TASK GOAL – How many lines of the entries below include the word "zygotes"? Answer with the number alone.

============================================================

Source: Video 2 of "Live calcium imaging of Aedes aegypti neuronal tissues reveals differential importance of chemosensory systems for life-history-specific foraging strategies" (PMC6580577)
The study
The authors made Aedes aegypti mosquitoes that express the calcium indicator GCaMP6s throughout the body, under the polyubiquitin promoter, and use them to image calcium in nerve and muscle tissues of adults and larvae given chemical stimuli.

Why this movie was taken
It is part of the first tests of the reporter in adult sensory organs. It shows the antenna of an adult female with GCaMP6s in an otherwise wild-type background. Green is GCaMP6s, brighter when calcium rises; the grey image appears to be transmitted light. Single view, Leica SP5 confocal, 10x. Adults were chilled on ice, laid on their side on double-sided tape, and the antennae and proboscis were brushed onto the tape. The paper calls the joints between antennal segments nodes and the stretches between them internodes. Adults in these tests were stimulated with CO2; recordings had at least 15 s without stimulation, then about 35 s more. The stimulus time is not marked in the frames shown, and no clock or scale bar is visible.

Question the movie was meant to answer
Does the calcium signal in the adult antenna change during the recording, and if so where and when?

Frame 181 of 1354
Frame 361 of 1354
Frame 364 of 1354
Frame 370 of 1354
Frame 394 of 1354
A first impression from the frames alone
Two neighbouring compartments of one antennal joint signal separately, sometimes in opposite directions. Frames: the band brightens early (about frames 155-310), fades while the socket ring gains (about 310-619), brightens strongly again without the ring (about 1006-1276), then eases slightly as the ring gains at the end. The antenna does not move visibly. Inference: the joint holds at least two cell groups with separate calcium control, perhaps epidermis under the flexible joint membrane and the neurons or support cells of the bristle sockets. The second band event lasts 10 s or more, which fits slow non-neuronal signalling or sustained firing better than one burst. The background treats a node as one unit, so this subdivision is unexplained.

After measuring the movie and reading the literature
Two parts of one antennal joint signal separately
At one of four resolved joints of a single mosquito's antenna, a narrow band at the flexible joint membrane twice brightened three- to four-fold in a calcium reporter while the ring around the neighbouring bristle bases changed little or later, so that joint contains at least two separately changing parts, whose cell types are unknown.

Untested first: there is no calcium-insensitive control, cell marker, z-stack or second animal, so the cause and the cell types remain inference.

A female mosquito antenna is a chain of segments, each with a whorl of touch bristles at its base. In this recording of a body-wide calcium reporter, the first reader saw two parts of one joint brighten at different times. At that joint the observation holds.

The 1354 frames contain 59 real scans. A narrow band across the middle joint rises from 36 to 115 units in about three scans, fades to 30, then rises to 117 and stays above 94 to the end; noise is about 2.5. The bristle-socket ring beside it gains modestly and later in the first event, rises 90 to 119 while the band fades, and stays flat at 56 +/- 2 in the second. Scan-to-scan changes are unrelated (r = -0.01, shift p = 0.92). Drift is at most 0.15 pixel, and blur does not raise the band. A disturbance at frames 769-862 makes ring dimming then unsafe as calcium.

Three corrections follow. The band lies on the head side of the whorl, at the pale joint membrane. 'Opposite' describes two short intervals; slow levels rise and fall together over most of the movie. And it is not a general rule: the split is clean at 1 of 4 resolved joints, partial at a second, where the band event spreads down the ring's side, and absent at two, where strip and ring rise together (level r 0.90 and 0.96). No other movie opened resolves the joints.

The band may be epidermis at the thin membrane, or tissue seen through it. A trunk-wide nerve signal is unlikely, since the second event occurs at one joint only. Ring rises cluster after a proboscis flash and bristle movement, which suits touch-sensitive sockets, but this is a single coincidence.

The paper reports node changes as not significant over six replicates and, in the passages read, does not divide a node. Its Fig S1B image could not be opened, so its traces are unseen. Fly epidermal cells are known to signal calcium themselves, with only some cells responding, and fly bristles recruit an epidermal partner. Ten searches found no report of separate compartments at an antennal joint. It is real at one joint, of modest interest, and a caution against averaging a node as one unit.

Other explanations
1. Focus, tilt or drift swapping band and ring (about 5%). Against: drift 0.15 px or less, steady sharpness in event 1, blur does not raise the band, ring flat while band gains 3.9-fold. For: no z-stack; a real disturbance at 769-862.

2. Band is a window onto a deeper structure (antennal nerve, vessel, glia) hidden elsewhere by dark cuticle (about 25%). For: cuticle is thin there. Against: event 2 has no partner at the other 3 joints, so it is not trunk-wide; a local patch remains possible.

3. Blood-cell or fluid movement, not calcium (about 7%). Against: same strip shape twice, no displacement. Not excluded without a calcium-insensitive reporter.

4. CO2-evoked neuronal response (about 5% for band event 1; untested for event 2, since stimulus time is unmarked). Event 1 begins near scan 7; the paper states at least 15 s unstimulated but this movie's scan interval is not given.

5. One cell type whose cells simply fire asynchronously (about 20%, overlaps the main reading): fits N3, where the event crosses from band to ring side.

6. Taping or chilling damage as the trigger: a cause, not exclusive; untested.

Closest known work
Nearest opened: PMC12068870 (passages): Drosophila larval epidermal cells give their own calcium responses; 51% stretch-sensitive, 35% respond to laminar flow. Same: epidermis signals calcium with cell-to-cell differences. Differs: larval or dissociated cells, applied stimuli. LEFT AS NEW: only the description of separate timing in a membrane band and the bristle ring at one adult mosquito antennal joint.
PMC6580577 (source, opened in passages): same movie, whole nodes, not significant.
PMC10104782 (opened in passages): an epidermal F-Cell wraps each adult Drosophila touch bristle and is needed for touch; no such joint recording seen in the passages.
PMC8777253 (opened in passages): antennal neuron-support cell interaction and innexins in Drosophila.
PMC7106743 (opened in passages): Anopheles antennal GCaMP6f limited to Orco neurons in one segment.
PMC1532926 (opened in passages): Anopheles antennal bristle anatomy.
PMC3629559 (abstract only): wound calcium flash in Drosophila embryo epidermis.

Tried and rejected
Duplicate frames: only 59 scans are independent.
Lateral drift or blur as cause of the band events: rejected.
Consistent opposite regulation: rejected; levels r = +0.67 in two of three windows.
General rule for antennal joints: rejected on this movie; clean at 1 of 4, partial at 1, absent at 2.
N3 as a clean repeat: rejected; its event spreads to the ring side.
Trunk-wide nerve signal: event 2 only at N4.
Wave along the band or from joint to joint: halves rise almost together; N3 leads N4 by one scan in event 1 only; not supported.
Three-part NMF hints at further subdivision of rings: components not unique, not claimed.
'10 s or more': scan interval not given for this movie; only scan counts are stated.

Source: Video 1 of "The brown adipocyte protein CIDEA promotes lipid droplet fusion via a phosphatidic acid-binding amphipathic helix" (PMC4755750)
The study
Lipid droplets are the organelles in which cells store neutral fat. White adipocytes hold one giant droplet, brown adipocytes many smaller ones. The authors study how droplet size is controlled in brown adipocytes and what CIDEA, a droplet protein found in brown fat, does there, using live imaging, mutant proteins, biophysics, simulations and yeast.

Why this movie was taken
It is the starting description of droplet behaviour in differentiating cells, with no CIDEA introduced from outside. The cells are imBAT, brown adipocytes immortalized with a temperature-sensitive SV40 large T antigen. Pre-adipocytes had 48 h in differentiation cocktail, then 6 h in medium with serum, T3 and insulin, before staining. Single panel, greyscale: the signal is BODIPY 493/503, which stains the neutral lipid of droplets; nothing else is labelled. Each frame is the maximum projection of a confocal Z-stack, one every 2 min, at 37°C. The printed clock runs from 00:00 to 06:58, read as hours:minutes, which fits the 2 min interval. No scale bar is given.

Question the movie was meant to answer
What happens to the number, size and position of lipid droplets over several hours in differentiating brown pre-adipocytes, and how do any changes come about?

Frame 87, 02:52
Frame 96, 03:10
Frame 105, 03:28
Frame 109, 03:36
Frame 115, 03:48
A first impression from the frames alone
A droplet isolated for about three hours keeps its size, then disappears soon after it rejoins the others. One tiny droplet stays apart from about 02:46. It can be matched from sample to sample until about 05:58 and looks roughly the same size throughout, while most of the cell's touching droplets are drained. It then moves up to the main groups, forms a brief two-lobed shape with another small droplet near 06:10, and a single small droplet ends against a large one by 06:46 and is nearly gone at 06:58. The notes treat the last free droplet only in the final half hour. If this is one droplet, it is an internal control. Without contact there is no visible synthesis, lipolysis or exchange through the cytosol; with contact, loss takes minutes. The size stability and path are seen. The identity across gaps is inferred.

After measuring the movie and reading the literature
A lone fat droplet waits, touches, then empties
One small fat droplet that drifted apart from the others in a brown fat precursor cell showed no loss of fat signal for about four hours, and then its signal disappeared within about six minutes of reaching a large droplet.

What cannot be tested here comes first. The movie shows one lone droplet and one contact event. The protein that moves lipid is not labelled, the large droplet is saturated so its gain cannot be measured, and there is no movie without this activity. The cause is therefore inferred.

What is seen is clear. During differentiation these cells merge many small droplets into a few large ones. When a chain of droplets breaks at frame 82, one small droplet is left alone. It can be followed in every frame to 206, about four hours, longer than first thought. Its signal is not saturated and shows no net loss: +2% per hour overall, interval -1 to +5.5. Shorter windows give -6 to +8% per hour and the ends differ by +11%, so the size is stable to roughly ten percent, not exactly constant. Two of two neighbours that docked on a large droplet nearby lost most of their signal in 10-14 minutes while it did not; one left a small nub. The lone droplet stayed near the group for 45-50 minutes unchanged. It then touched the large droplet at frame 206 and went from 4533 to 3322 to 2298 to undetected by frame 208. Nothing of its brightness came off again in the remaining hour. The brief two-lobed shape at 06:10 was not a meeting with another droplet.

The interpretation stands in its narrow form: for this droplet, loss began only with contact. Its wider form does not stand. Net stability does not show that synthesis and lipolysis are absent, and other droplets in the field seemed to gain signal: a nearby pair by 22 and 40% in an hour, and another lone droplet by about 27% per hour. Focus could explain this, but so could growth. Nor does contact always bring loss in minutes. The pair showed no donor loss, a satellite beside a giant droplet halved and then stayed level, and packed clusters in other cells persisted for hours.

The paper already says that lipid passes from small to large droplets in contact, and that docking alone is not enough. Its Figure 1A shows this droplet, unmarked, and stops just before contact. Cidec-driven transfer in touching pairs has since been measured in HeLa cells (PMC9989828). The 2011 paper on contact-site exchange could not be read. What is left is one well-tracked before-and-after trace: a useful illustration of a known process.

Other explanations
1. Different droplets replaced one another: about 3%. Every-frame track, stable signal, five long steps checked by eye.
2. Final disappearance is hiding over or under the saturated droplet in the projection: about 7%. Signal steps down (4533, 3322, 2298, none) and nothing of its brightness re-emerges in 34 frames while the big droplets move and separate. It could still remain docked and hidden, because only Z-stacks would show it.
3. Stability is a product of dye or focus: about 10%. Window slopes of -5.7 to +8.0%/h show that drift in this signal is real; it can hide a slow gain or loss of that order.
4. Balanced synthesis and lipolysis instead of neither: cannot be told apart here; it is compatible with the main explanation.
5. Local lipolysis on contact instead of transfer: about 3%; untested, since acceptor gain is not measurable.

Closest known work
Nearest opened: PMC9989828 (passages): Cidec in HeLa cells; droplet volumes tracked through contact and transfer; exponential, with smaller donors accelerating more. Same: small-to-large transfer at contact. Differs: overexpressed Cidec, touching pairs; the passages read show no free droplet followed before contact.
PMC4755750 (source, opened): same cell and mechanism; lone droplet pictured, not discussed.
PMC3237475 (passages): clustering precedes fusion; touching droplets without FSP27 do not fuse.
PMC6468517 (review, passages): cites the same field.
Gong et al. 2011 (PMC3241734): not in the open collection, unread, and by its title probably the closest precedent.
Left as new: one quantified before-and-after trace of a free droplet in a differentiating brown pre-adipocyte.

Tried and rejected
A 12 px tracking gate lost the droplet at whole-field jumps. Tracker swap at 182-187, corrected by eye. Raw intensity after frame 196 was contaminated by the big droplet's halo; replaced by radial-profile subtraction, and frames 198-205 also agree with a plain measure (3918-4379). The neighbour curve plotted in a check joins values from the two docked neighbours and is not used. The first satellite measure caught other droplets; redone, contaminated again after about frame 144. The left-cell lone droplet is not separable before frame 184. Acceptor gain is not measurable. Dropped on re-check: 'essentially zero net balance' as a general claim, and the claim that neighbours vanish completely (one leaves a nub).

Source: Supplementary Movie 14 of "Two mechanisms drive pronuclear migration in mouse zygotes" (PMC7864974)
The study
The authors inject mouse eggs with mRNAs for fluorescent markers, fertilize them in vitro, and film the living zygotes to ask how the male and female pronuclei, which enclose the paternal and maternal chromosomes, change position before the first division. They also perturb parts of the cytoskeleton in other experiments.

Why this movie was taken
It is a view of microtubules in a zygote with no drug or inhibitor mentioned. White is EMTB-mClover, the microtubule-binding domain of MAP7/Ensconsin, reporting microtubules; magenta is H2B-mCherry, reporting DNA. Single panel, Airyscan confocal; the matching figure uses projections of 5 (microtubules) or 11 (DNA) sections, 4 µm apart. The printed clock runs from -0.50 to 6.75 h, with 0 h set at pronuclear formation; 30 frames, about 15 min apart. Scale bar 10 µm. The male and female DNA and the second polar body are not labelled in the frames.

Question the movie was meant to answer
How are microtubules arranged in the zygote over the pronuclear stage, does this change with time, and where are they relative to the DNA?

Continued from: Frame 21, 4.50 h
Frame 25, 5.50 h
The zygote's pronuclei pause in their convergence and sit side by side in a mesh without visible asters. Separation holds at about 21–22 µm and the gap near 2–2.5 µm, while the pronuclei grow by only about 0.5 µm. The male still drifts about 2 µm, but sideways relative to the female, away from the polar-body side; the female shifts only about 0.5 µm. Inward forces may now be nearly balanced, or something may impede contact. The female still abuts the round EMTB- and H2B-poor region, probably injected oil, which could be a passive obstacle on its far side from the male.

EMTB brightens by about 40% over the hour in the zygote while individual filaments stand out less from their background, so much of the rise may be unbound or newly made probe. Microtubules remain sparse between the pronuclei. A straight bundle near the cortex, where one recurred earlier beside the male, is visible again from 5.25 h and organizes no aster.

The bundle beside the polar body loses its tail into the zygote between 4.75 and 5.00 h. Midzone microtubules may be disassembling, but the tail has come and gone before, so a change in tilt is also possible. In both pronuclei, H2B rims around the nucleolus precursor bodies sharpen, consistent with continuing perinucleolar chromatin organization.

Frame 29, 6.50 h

============================================================

RESPONSE AREA – 2